Zu den vorgeschlagenen Änderungen gehört die Möglichkeit, Informationen aus Datensystemen zu beschaffen, die für militärische Aktivitäten genutzt werden oder die eine ernsthafte Bedrohung für die nationale Sicherheit darstellen könnten. Eine neue Bestimmung soll zudem die Möglichkeit schaffen, solche Systeme im Ausland mithilfe datentechnischer Methoden zu stören oder zu modifizieren.

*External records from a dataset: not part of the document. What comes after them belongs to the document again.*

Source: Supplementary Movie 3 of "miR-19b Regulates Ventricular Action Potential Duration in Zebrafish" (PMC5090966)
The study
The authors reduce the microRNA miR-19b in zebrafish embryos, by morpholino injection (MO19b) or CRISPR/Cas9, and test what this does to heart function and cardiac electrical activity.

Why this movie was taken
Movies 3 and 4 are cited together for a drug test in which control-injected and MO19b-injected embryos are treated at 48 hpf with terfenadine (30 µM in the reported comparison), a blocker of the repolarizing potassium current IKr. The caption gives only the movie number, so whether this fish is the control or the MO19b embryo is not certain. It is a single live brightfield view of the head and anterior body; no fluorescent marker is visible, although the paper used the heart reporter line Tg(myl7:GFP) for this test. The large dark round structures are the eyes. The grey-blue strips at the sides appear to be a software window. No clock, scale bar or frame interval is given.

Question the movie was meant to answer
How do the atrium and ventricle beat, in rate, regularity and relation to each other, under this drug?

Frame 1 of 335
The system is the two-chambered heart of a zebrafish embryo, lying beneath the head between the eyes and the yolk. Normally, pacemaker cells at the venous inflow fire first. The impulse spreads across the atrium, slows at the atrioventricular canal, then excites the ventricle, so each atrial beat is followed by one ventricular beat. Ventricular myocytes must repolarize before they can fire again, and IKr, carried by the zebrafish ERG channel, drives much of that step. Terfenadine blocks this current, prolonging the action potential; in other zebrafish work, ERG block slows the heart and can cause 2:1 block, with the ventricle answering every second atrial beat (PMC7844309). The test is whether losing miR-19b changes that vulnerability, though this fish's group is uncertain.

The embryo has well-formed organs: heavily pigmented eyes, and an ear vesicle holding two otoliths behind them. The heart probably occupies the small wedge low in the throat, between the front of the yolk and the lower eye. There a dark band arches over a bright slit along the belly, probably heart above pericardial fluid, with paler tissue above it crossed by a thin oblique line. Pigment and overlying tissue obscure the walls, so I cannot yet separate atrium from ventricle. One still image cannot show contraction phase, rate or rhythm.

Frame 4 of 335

Der Vorschlag sieht außerdem vor, dass die Definition der Militärnachrichtendienstbehörde auf die Finnischen Streitkräfte (Puolustusvoimat) – einschließlich Heer, Marine und Luftwaffe – ausgeweitet wird, mit Zugang zu bestimmten Methoden wie der Funksignalaufklärung. Der Finnische Grenzschutz (Rajavartiolaitos) soll auf Anfrage bei der Nachrichtengewinnung unterstützen können.

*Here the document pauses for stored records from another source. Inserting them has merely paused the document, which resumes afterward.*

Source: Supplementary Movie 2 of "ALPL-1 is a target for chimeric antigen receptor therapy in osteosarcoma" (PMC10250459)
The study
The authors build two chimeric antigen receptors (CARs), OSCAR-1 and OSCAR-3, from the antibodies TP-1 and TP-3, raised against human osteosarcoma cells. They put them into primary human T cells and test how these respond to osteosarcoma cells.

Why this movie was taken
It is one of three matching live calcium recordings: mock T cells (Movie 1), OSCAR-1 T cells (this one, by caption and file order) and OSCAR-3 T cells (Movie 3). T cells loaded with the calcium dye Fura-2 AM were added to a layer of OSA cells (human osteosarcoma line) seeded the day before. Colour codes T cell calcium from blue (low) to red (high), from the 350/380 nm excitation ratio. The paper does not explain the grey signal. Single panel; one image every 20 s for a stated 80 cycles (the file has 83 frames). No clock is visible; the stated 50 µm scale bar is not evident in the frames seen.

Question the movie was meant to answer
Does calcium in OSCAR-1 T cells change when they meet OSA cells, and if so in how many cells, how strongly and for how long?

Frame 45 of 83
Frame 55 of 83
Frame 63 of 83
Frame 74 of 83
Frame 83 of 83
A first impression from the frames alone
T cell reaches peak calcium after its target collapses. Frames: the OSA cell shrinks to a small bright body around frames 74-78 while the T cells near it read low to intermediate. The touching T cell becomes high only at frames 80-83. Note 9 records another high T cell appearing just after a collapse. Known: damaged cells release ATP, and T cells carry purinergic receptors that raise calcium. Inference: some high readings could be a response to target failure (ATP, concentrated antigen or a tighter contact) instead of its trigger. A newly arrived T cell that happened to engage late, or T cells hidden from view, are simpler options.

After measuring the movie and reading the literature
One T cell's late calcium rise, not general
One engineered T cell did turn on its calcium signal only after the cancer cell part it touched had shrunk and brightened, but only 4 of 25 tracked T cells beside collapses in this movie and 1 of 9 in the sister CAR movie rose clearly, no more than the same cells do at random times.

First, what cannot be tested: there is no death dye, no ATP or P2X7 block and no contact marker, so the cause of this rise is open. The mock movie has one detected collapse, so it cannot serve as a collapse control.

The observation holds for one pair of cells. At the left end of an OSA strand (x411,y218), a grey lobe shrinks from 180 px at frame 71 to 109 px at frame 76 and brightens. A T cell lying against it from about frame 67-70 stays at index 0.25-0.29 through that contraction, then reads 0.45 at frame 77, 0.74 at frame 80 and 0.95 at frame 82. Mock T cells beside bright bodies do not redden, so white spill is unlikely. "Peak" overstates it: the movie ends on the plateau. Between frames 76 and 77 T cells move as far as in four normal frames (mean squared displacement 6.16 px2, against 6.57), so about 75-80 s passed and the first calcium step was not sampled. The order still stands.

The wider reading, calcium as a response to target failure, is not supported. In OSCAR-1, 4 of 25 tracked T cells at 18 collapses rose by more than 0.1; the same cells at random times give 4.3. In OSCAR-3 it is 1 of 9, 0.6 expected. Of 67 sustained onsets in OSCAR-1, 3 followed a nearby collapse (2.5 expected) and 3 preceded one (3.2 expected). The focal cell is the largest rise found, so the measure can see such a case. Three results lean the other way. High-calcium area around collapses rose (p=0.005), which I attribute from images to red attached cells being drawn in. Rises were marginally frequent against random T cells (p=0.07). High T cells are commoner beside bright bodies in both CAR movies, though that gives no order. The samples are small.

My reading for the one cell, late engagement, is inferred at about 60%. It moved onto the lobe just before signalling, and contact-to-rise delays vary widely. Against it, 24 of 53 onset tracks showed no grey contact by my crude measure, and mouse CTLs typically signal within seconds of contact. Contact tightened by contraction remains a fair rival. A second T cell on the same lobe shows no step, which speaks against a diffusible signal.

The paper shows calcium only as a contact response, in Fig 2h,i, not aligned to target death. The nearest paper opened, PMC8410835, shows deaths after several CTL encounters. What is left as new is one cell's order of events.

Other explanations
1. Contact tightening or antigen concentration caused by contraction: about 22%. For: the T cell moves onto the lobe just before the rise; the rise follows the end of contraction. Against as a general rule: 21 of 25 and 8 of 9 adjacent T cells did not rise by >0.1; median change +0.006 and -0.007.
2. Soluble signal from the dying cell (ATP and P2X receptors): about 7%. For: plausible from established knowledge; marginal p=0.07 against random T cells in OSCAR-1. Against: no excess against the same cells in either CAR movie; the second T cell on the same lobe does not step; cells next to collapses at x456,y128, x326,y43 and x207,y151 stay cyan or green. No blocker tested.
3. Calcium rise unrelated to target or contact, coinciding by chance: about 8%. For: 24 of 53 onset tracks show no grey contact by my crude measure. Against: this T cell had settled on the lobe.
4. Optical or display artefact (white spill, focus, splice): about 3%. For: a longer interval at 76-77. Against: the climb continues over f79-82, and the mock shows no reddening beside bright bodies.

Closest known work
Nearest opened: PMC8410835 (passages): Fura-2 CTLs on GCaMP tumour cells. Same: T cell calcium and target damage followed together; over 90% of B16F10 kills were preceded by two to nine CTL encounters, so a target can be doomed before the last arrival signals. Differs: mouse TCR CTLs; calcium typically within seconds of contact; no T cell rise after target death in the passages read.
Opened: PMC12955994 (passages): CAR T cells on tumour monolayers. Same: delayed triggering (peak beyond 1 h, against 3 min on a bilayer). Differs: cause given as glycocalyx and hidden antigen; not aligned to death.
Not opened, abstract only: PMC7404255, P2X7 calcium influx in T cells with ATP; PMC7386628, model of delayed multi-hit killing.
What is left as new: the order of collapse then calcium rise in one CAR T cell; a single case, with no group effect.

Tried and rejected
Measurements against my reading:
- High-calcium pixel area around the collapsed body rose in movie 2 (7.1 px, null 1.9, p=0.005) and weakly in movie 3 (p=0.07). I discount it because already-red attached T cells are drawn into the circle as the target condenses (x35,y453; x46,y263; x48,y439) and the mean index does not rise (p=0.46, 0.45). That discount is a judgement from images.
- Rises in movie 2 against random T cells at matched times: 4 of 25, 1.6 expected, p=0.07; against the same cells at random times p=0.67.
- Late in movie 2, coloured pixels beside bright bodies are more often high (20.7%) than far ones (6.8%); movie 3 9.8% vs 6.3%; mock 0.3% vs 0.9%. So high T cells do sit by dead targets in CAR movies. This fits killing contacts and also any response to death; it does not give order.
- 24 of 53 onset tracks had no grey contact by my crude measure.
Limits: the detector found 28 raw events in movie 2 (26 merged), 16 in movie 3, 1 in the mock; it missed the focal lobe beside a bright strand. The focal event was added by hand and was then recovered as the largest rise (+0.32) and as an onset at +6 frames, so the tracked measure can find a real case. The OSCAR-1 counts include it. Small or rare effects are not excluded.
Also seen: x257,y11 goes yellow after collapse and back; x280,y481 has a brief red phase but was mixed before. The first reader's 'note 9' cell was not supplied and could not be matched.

Der Informationsaustausch zwischen Nachrichtendienstbehörden und unter anderem der Steuerverwaltung, der Finanzaufsichtsbehörde sowie Renteneinrichtungen soll ausgeweitet werden, um die Erstellung von Erfüllungsberichten zu erleichtern. Die Änderungen stützen sich unter anderem auf Erfahrungen aus der Anwendung des geltenden Gesetzes sowie auf technische Entwicklungen.